**What you should do:**
Keep only those lines of the records that include the string "infection".

**Records to use:**
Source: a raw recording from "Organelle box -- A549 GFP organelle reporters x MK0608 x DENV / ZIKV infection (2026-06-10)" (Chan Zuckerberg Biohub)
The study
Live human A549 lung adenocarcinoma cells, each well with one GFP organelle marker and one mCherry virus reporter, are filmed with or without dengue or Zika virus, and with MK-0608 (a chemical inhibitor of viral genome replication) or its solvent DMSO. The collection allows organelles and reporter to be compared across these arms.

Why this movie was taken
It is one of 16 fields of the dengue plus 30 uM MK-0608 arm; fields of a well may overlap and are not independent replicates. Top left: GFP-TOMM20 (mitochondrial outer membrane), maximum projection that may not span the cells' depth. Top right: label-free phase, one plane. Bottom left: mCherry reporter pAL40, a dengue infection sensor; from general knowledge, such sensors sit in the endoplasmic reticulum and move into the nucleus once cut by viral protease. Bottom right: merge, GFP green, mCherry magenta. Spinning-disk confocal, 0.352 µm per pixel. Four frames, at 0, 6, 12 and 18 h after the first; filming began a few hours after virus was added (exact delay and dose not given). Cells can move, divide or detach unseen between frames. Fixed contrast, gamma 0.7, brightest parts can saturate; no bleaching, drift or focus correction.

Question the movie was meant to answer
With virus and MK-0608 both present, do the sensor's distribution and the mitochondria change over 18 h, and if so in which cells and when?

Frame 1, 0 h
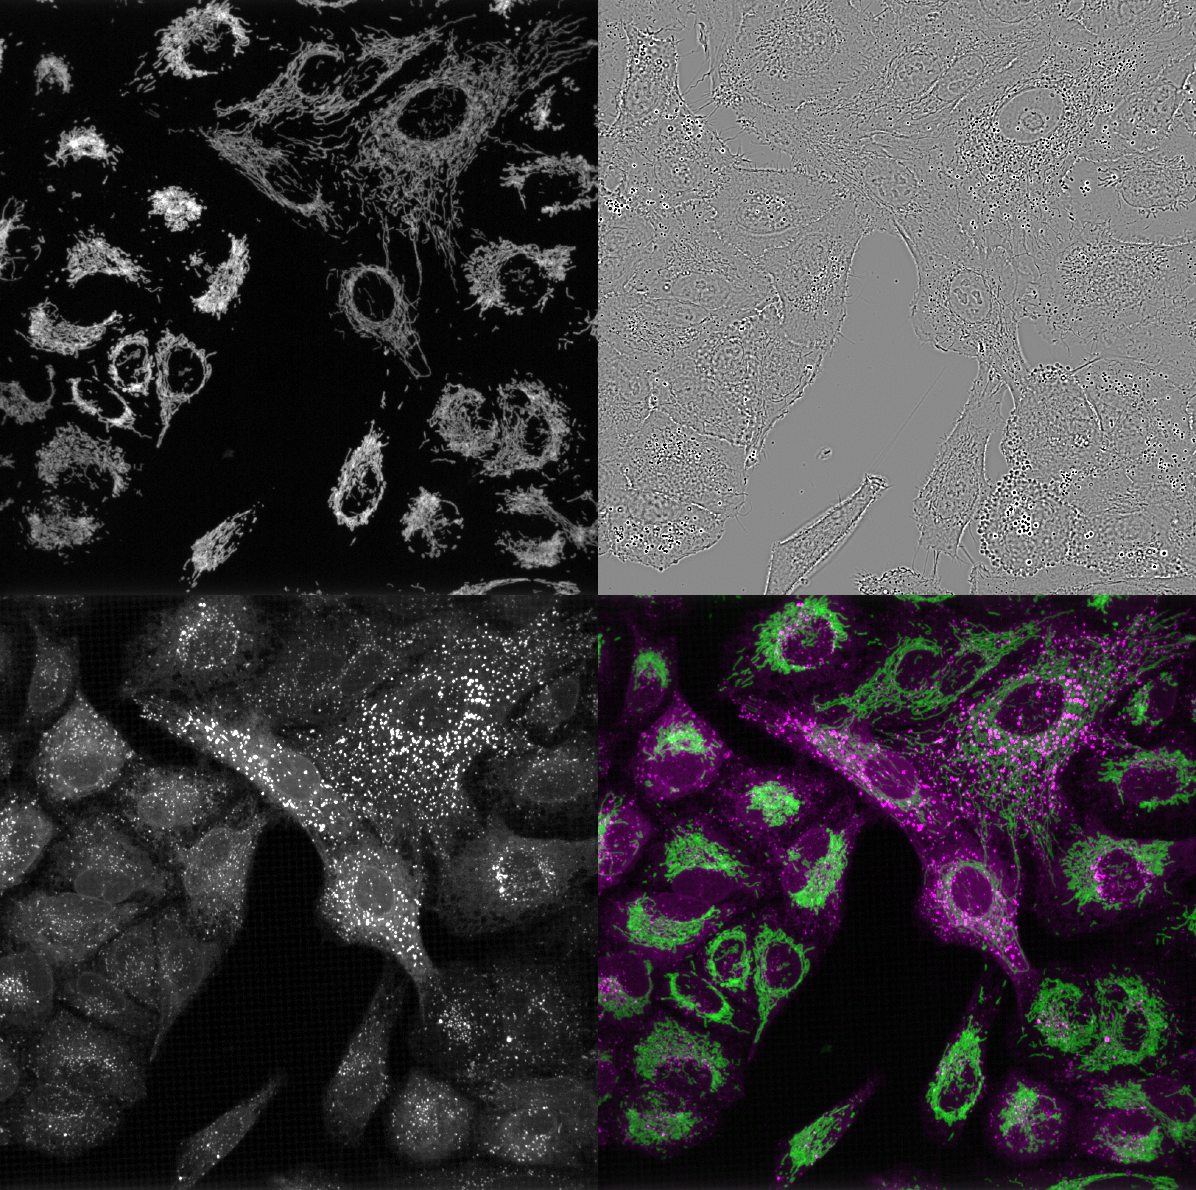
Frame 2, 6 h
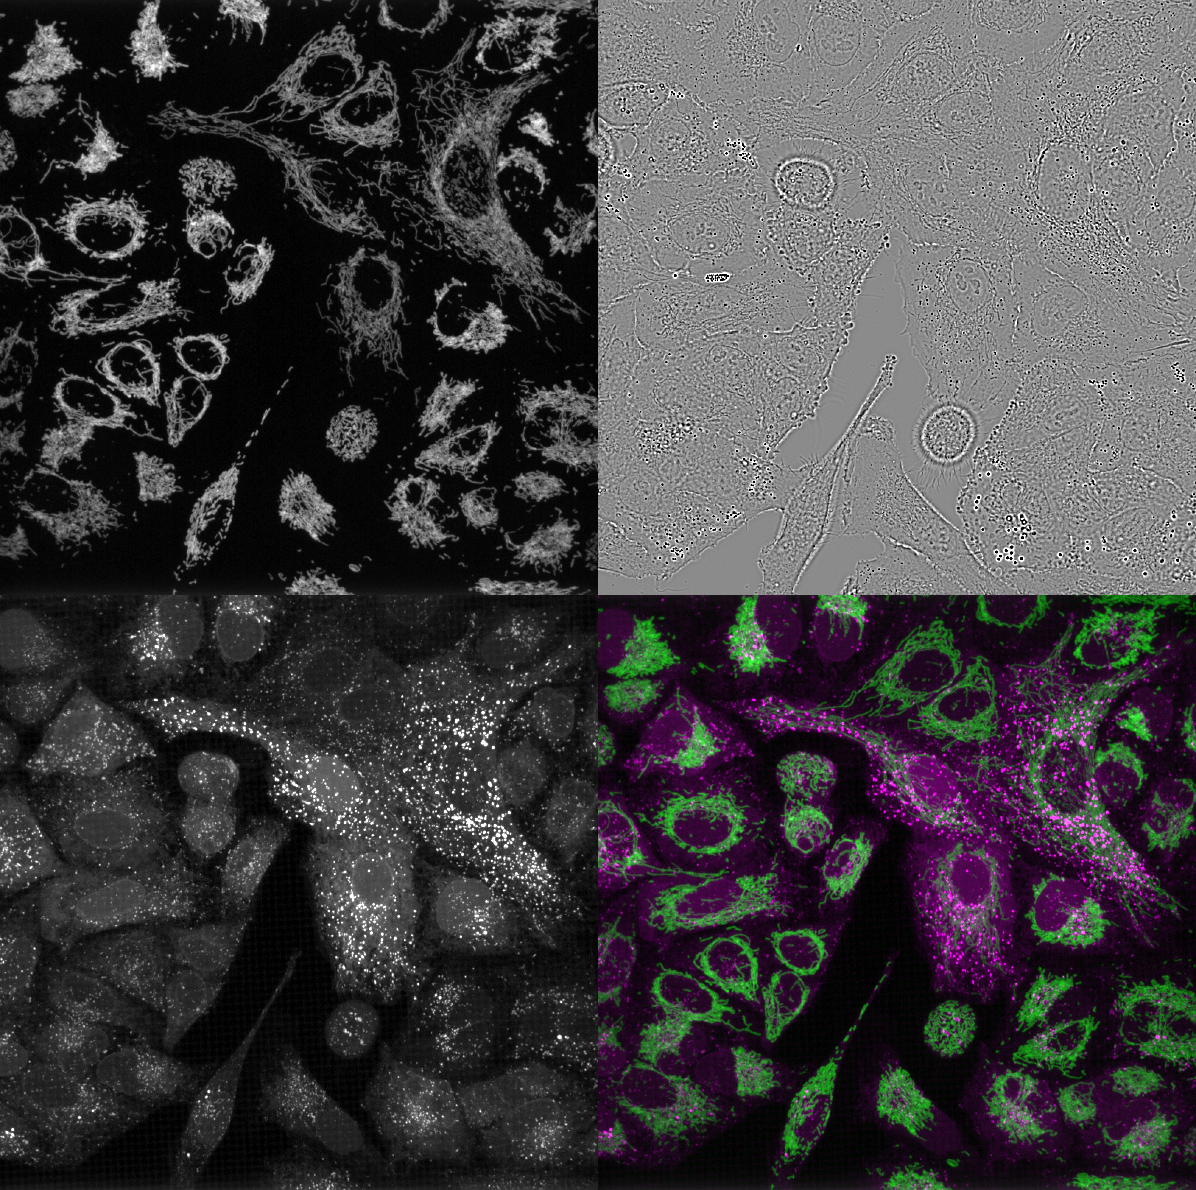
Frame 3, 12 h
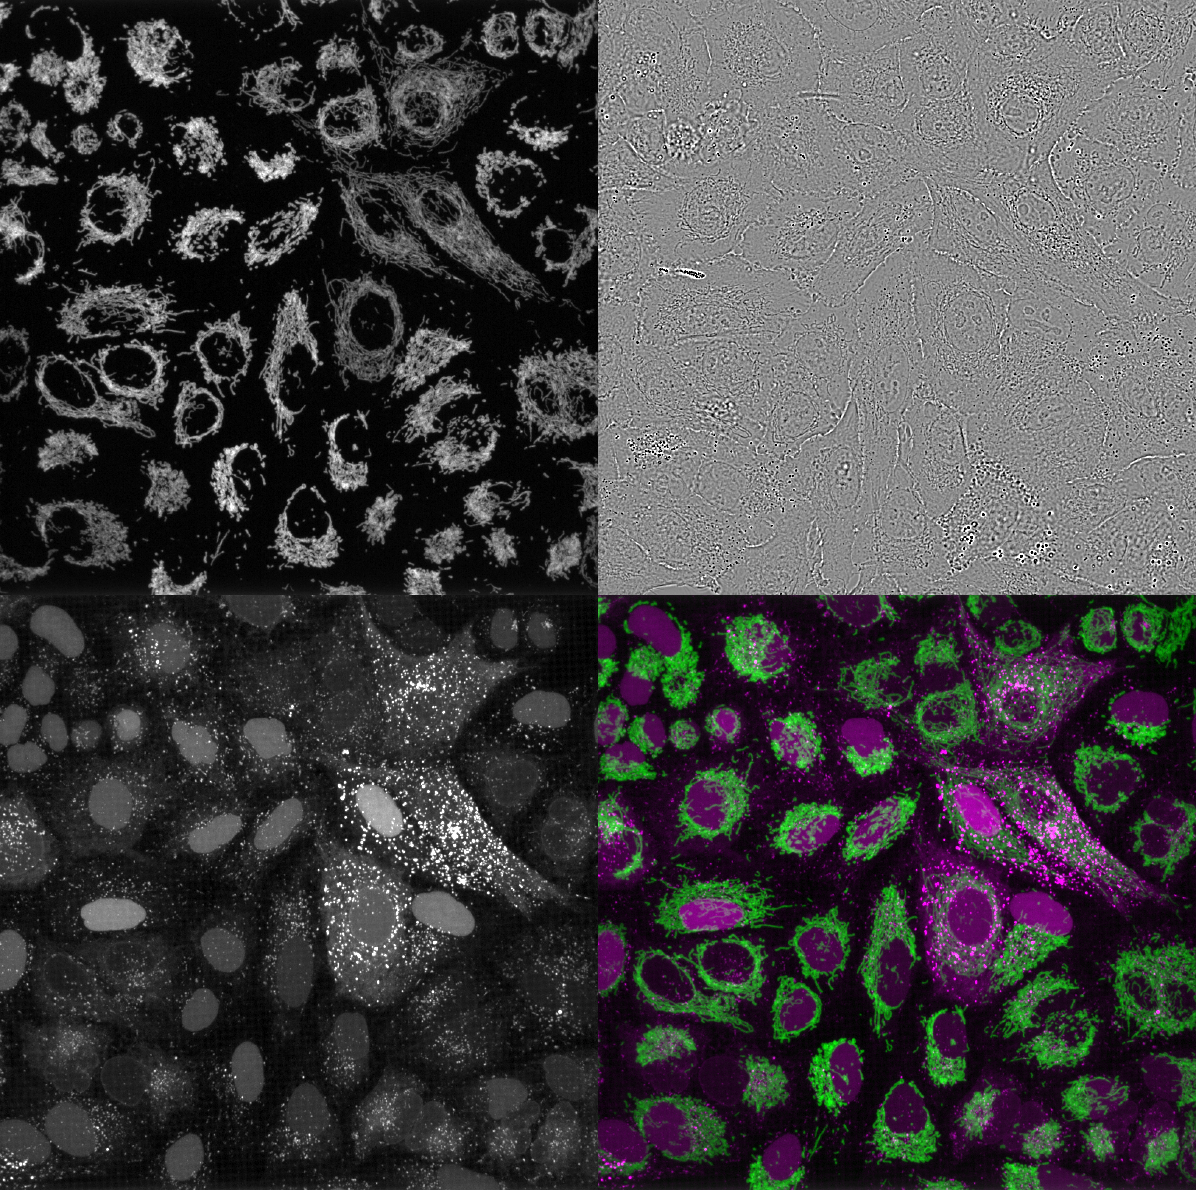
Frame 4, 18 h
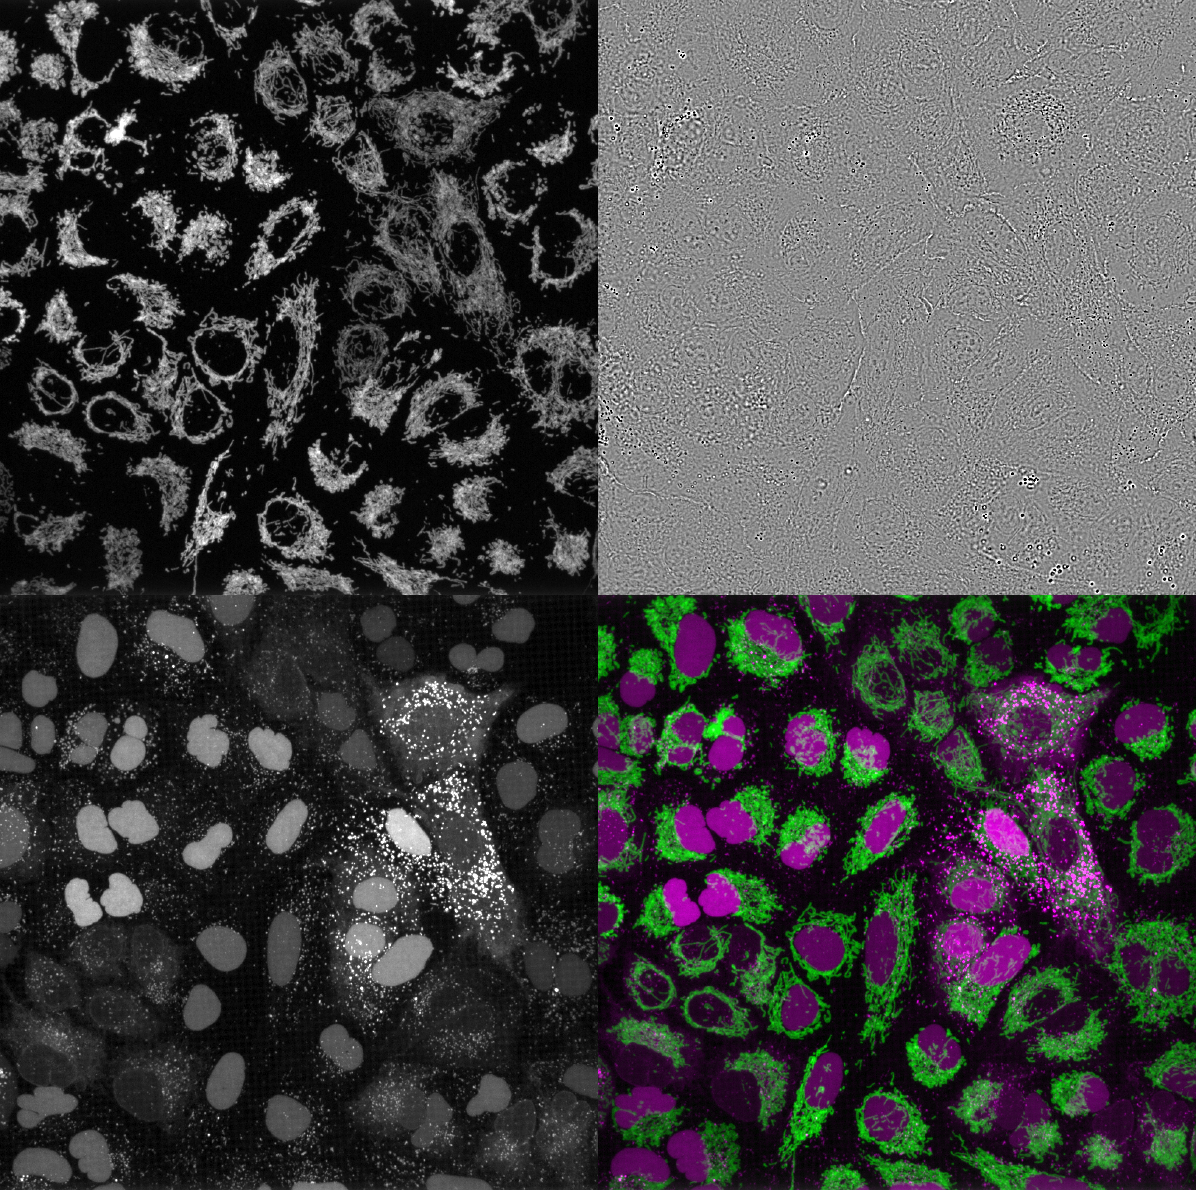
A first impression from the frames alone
The protease sensor breaks through late and strongly despite MK-0608. Seen: nuclear sensor only modestly exceeds cytoplasm at 6 h, 25 of 44 measured nuclei exceed twice their cytoplasm at 12 h, and 43 of 54 do so at 18 h with stronger ratios (counts from the earlier notes). Known: MK-0608 should block NS5 copying but leave translation of incoming genomes intact. Inference: the sensor probably integrates protease activity, because cleaved reporter accumulates in nuclei, so a small persistent protease pool could eventually switch most cells without genome amplification. Alternatives are leaky replication, drug loss or poor phosphorylation, or a lower effective virus dose. These carry different meanings: sensor positivity here may report entry and first translation, not failed inhibition.

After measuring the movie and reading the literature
Dengue protease sensor switches late despite MK-0608
In dengue-infected cells given 30 µM of the replication inhibitor MK-0608, a sensor for the viral protease had moved into 44 of 56 measured nuclei by 18 hours of filming, roughly 6-12 hours later than without the drug, while uninfected cells hardly changed; whether this means leaky virus copying or only translation of the incoming genomes was not tested.

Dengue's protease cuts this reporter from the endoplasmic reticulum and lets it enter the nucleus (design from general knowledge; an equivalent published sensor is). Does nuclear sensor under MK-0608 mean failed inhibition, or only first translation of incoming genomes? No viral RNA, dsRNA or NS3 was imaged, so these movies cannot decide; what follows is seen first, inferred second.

**Task output:**
Source: a raw recording from "Organelle box -- A549 GFP organelle reporters x MK0608 x DENV / ZIKV infection (2026-06-10)" (Chan Zuckerberg Biohub)
It is one of 16 fields of the dengue plus 30 uM MK-0608 arm; fields of a well may overlap and are not independent replicates. Top left: GFP-TOMM20 (mitochondrial outer membrane), maximum projection that may not span the cells' depth. Top right: label-free phase, one plane. Bottom left: mCherry reporter pAL40, a dengue infection sensor; from general knowledge, such sensors sit in the endoplasmic reticulum and move into the nucleus once cut by viral protease. Bottom right: merge, GFP green, mCherry magenta. Spinning-disk confocal, 0.352 µm per pixel. Four frames, at 0, 6, 12 and 18 h after the first; filming began a few hours after virus was added (exact delay and dose not given). Cells can move, divide or detach unseen between frames. Fixed contrast, gamma 0.7, brightest parts can saturate; no bleaching, drift or focus correction.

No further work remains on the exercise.